Pesam contra a ex-chefe do executivo municipal as acusações de ter deixado de recolher as contribuições patronais ao NatalPREV, entre dezembro de 2010 a abril de 2012, o que teria gerado dívida de R$ 32.790.575,61. Em outro período, a então governante teria deixado de recolher as mesmas contribuições entre maio de 2012 a dezembro do mesmo ano, gerando dívida de R$ 25 milhões.

Seguindo o artigo 11 da Lei nº 8.429/92, Micarla de Sousa foi condenada e teve os direitos políticos suspensos pelo período de 3 anos e deve pagar multa civil no valor de 10 vezes a remuneração recebida por ela enquanto prefeita.
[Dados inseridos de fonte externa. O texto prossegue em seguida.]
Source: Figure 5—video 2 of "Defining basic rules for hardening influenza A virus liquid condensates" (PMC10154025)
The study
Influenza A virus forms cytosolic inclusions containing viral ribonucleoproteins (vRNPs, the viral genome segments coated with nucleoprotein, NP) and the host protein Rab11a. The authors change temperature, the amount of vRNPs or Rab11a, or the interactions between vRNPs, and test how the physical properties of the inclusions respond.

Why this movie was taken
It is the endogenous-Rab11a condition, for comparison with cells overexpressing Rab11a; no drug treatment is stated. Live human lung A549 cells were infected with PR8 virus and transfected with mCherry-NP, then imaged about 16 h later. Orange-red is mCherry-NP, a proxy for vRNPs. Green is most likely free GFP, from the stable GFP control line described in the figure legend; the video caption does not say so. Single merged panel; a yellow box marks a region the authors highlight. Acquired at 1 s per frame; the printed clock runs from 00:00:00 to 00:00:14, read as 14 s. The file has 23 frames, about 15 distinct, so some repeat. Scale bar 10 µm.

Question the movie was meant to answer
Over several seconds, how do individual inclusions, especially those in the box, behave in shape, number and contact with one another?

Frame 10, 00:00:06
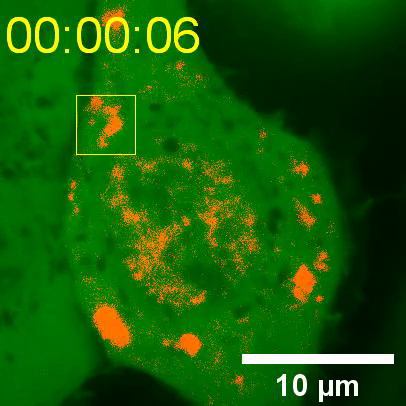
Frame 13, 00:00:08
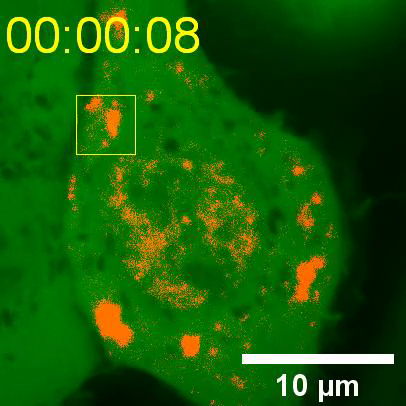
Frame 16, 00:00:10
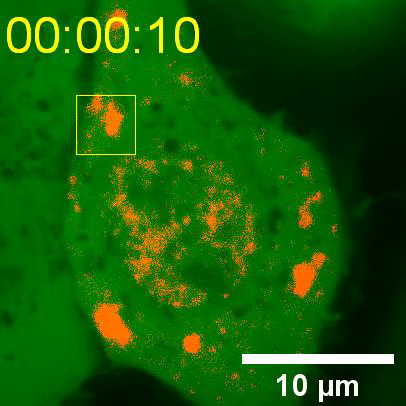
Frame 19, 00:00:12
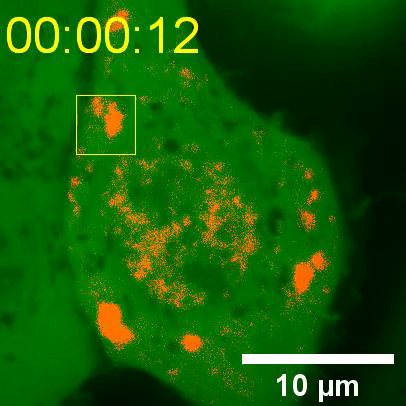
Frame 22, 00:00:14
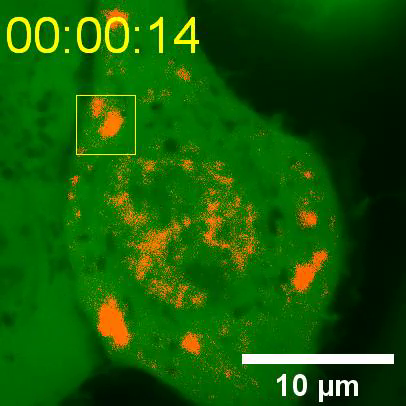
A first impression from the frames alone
A joined pair keeps its neck and a shared axis for at least six seconds, and the larger body stretches along that axis as contact forms. Seen: the larger inclusion is broad and squarish at 4-5 s, then long and narrow at 7-8 s, just as the neighbour becomes continuous with its upper end. The pair stays joined to 14 s, when the neighbour is a tapered arm pointing toward the cell edge. The neck thins and thickens but never fills in. Established: two simple liquid drops in open contact widen their neck under surface tension. Other inclusions here change outline within a second, so a lasting neck is unexpected. Inference: both bodies may sit on one microtubule or membrane track and be pulled along it. Alternatively, the neck may be a docking contact with vesicle membrane between the two, so their contents never open to each other. Overlap at different depths is a simpler alternative.

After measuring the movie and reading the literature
Touching influenza inclusions keep a waist for seconds
In one cell, two influenza virus inclusions touch on and off and then stay joined by a narrow waist for the last seven seconds of the movie, much as another pair in the same study did before it merged into one round body.

What cannot be tested comes first: this movie is one plane, with clipped orange and no membrane or microtubule label. It cannot show whether the two bodies share contents, lie at different depths, or ride one track. The claim below is about one pair in one cell.

A large inclusion near the right edge has a small companion at its upper right. After removing repeated frames, 15 time points remain. From 7 to 14 s the two are joined in 8 of 8 time points under all six segmentation settings; at 2 and 6 s they are clearly apart. So the lasting neck is real. It is not their first touch: a thin bridge is also present at 3 s and weakly at 0 s.

The rest of the observation is weaker. The larger body's aspect ratio was already 1.66 at 6 s while unconnected, peaked at 7-9 s, and fell to 1.45-1.75 while the neck persisted. Its long axis is on average 24 degrees off the line joining the pair, and within 15 degrees in only 1 of 8 joined frames; that is still below the 45 degrees expected at random, so loose alignment is not excluded.

A lasting neck is not unusual for these inclusions. In the study's fusion example, re-measured on the whole pair, a waist forms at 24 s, the bodies are apart at 30 s, rejoin at 31 s, and are round at 37-38 s. In its fission example a pair stays joined for 7 time points and then parts. One pair in a nocodazole-treated cell also touches and parts, though tracking there has gaps. That makes 3 of 5 movies opened. The paper reports a mean fusion time of 5.8 s with single events near 13 and 20 s.

Some measurements go the other way. Most fusions in Fig 6K finish within about 7 s, so this pair is slow. Its neck does not grow between 8 and 14 s. The fusion and fission examples come from Rab11a-overexpressing cells, where exchange is slower, so they are not matched controls.

Best reading: reversible contact or unfinished fusion, stopped by the end of the clip. Fusion, division and rounding are known, as is frequent touch-and-part of smaller foci, and the ER is a known support for such events. What remains new is only the undescribed on-off contact and the neck that does not grow, in one pair.

Figures opened: 5, 6 and 8. This pair is outside the Fig 5A crop. The captions of videos 3 and 4 appear swapped, and this movie's caption says fission where Fig 5A marks fusion.

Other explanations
(1) Docking without opening, with vesicle or ER membrane between the bodies: about 0.15. For: no neck growth 8-14 s, earlier contacts broke. Against: the same on-off waist in video 4 ended in full merging. No mixing test possible here. 
(2) Overlap at different depths: about 0.1. For: single plane, neighbour changes shape every second. Against: joining coincides with centre distance falling from 1.87 to 1.55 um. Not excluded. 
(3) Both bodies pulled along one track, as the cause of neck and stretch: about 0.05. For: mean offset 24 deg is below random; stretch starts around contact; nocodazole is reported to reduce fusion/fission greatly. Against: AR falls while still joined; waist and touch-and-part also occur in one nocodazole pair. No microtubule label, so not testable. 
(4) Display clipping alone: it can thicken the neck, but the same display shows clear gaps at 2 and 6 s.

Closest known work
Nearest: PMC10154025, the source (opened in passages): same inclusions; fusion, fission and fusion times. Left over: the neck that shows no growth from 8 to 14 s and the on-off contact before it are not described. 
PMC6456594 (opened in passages): influenza inclusions fuse, divide, deform and become round again; nocodazole greatly reduces these events. No neck timing. 
PMC3946384 (opened in passages): tracked foci mostly meet and separate (transient in 69% of trajectories MDCK, 88% A549; fusion 9% and 16%). Same touch-and-part idea, but diffraction-limited foci at 2 s intervals. 
PMC10695400 (opened in passages): ER supports fusion, division and sliding; inclusions contain vesicles; endosomes hop on and off microtubules. Candidate tethers, no neck measure. 
PMC4792379 (opened in passages): NP-mCherry labelling; nothing on merging found. 
PMC11788481, PMC8514506 (not opened; listing only): arrested or viscoelastic condensate fusion.

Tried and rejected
Eight repeated frames removed. First core-by-opening segmentation was threshold dependent; replaced by watershed and a neck-width profile. Watershed at 8 s misassigns the neighbour, so AR 2.41 is not relied on. My first video 4 measurement used a box that cut off the upper body; re-measured on the whole pair, which changed the result: contact is interrupted at 30 s and rounding finishes at 37-38 s, not 34-36 s. The earlier claim of 4 of 5 movies is cut to 3 of 5 because the video 1 arm is not a joining pair; its arm area rises only in the last ten or so distinct frames. 'Shared axis rejected' is softened to 'mostly not confirmed', since the offset is below random. Fission is as compatible with the end state as fusion, because the clip stops at 14 s.

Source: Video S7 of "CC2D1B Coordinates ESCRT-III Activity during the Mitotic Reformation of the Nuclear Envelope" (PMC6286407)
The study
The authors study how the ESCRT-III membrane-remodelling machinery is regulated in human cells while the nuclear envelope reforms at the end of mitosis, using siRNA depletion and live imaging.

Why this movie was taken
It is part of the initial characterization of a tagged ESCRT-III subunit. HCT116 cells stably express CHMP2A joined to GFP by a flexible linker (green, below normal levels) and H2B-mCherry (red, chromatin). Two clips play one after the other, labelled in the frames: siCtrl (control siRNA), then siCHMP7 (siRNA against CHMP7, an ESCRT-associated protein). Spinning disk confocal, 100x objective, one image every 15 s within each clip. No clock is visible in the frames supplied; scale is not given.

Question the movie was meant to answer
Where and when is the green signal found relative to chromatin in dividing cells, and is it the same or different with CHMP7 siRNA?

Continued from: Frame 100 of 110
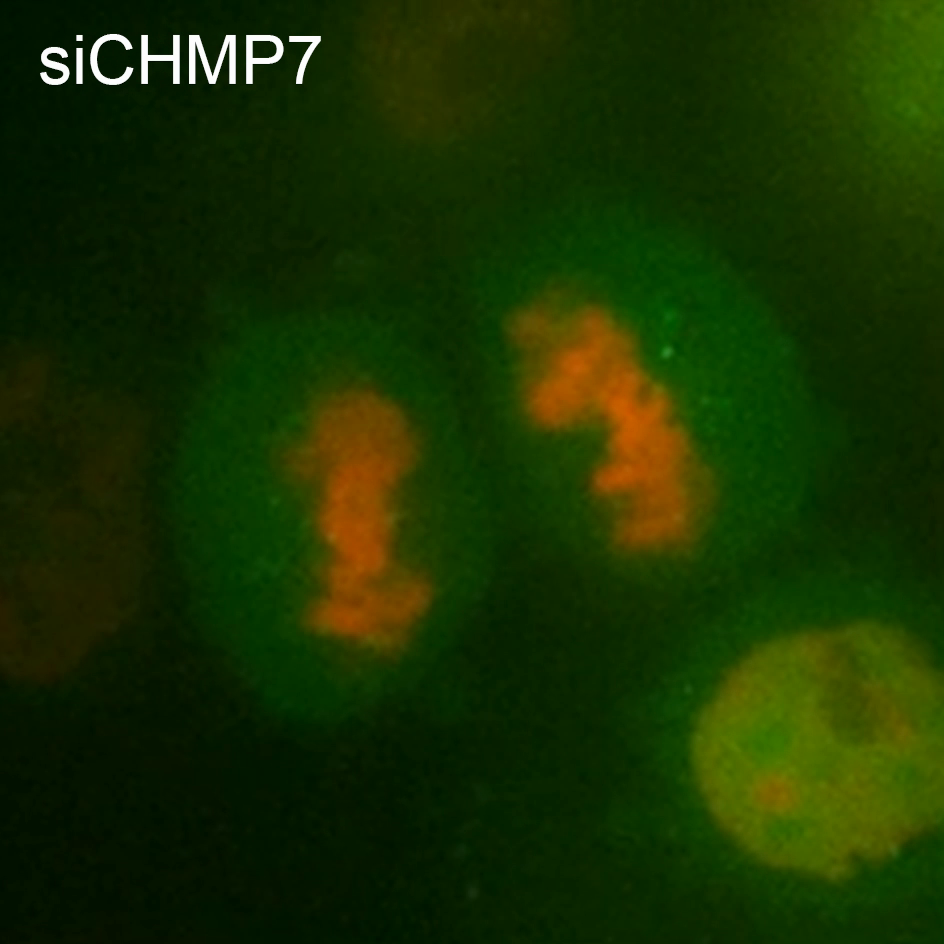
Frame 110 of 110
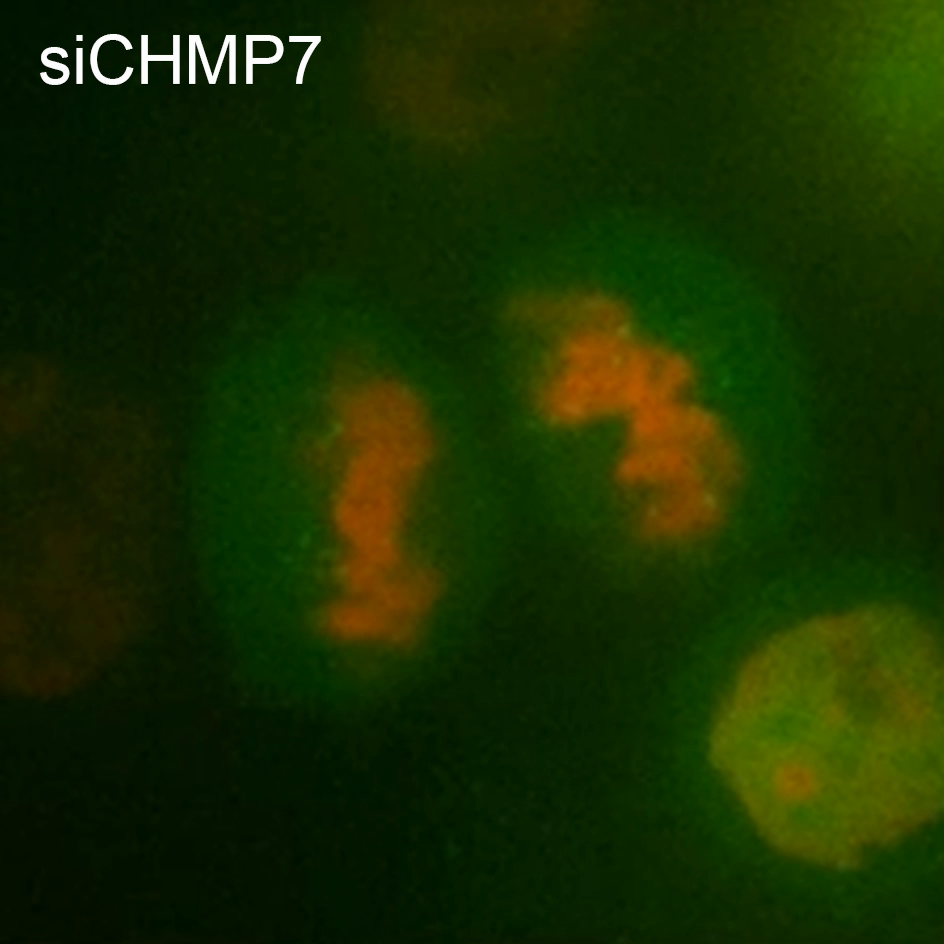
The CHMP7-siRNA cell ends its clip, about 13 minutes after the first anaphase image, without ever building the ESCRT-III assemblies that the control made on both sets of chromatin. ESCRT-III-GFP is still mostly diffuse in the cytoplasm, and the faint grains beside one daughter's waist did not persist. In the last minute, however, small foci became more numerous, in that daughter's polar cytoplasm and along its chromatin edge, and over the other daughter's chromatin. Many shift or vanish between images, as mobile endosomal puncta might, but a few on or beside chromatin hold their place for 30 to 45 seconds. They are a fraction of the control's peak strength although this cell has the brighter GFP pool. Weak, late recruitment through residual CHMP7 or another route therefore stays open, and the clip stops too soon to show whether it grows.

Both chromatin masses became a little smoother and dimmer, and one folded more tightly, so mitotic exit probably continues, although bleaching adds to the dimming. Their outlines remain less spread than the control's at the same time, so decondensation seems to lag.

The comparison supports CHMP7 acting upstream of the tagged subunit at the reforming envelope. It rests on one cell per condition, and neither CHMP7 level nor envelope sealing is shown.

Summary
At mitotic exit, human cells wrap each chromatin mass in ER-derived membrane. From other work, ESCRT-III polymers help seal its remaining holes, and VPS4 then removes them. In the control cell, the tagged ESCRT-III subunit was diffuse in anaphase (0 min) and still diffuse when the furrow was indenting (3.5 min). Foci appeared on both chromatin masses at about 4.5 min and numbered a few dozen by 7 min, along pole-facing hollows, furrow-facing sides and clefts. They clustered and peaked at about 8.5 min, had fallen to about a dozen by 10.5 min, and were almost gone by 14 min, except for one focus at a chromatin waist. A diffuse cytoplasmic pool persisted, so assembly is a brief, local event.

The CHMP7-siRNA cell began at a similar stage, furrowed on a similar schedule (3.5 min) and narrowed to a neck by 7 min. It built no comparable assemblies through 13 min, although its cytoplasm held over twice the control's GFP signal. It showed only sparse weak foci: one at a chromatin tip lasting about a minute near 10 min, and a few near the end that held still for 30 to 45 s. Its chromatid sets separated less (about 15% against a third by 3.5 min), and its chromatin had spread about a quarter by 12 min, against two thirds in the control.

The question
The subunit is cytoplasmic in anaphase, then gathers for several minutes in discrete foci on both chromatin masses during cytokinesis; with CHMP7 siRNA this wave is missing. The movie answers where and when clearly for the cells shown: compare frame 29 with frame 86 (both 7 min) and frame 35 with frame 92 (both 8.5 min, the control peak), with frames 1 and 58 as matched baselines and frames 43, 57, 100 and 110 for later times. The study's companion movie of the other subunit shows the same contrast, and CHMP7 depletion blocks recruitment of both CHMP4B and CHMP2A in HeLa cells [PMC5069351]. The wider comparison is answered only partly, because there is one dividing cell per condition, one siRNA condition and no measure of CHMP7. It supports CHMP7 acting upstream, but not whether the route is direct, whether weak late recruitment remains, or whether envelopes sealed. The numbering of the paper's files points to Video S6, and so to CHMP4B, rather than Video S7 (CHMP2A); the frames do not name the subunit.

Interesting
1. The last control focus sat at a narrow chromatin waist, and its sister's waist focus vanished as the chromatin there thickened. Persistent microtubules or membrane may delay sealing at deep clefts, or the waist may be the last of the chromatin core where ESCRT-III is normally recruited [PMC12607486]. Moderately sure of the pattern, unsure of the cause. Test: z-stacks with labelled tubulin and LEM2, plus spastin depletion.

2. Two chromatin knobs stayed near the furrow in the control cell, and a later furrow-facing patch carried no clear ESCRT-III focus. If the patch is lagging chromatin, it may recruit ESCRT-III poorly or late. Low confidence, because both left focus. Test: z-stacks of many lagging chromosomes, with a nuclear-import reporter to score sealing.

3. Chromatin spread more slowly in the CHMP7-siRNA cell although its furrow kept pace. Leaky envelopes might slow nuclear import and decondensation, or this may be cell variation, tilt or focus. Low confidence from one cell. Test: nuclear volume and import in many cells timed from anaphase onset, with siRNA-resistant CHMP7 rescue. (A neighbour's nuclear GFP in this clip is probably not a CHMP7 effect, since a control neighbour in the companion movie also has GFP-bright nuclei.)

Ela também deverá arcar com os custos do processo.

Apesar da condenação, a apresentadora e política poderá, se quiser, se candidatar nas eleições de 2022, já que a suspensão dos direitos políticos só terá efeitos a partir do trânsito em julgado (quando esgotarem as possibilidades de recurso).

A sentença foi assinada pelo juiz Airton Pinheiro da 1ª Vara da Fazenda Pública da Comarca de Natal.

A ex-prefeita escolhia quais despesas seriam pagas

O depoimento de uma ex-secretária da gestão de Sousa atestou, segundo a documentação da sentença, que Micarla “escolhia” quais despesas seriam pagas na gestão.

Isso porque “os consignados, os descontos previdenciários e a parcela patronal, juntamente como todos os demais débitos eram diariamente relacionados ao Gestor Municipal – O Prefeito, para este optasse pelo seria pago.”

Dessa forma, não cabia a Secretaria Municipal de Planejamento (SEMPLA), mas a prefeita do município a ordenação das despesas, indica a decisão.

Parcelamento de dívida herdada

A dívida gerada com a previdência municipal durante os anos de governo de Sousa levou a gestão posterior do Município de Natal a solicitar o parcelamento da dívida em 240 meses, tendo em vista a necessidade de obtenção do Certificado de Regularidade Previdenciária – CRP pela prefeitura.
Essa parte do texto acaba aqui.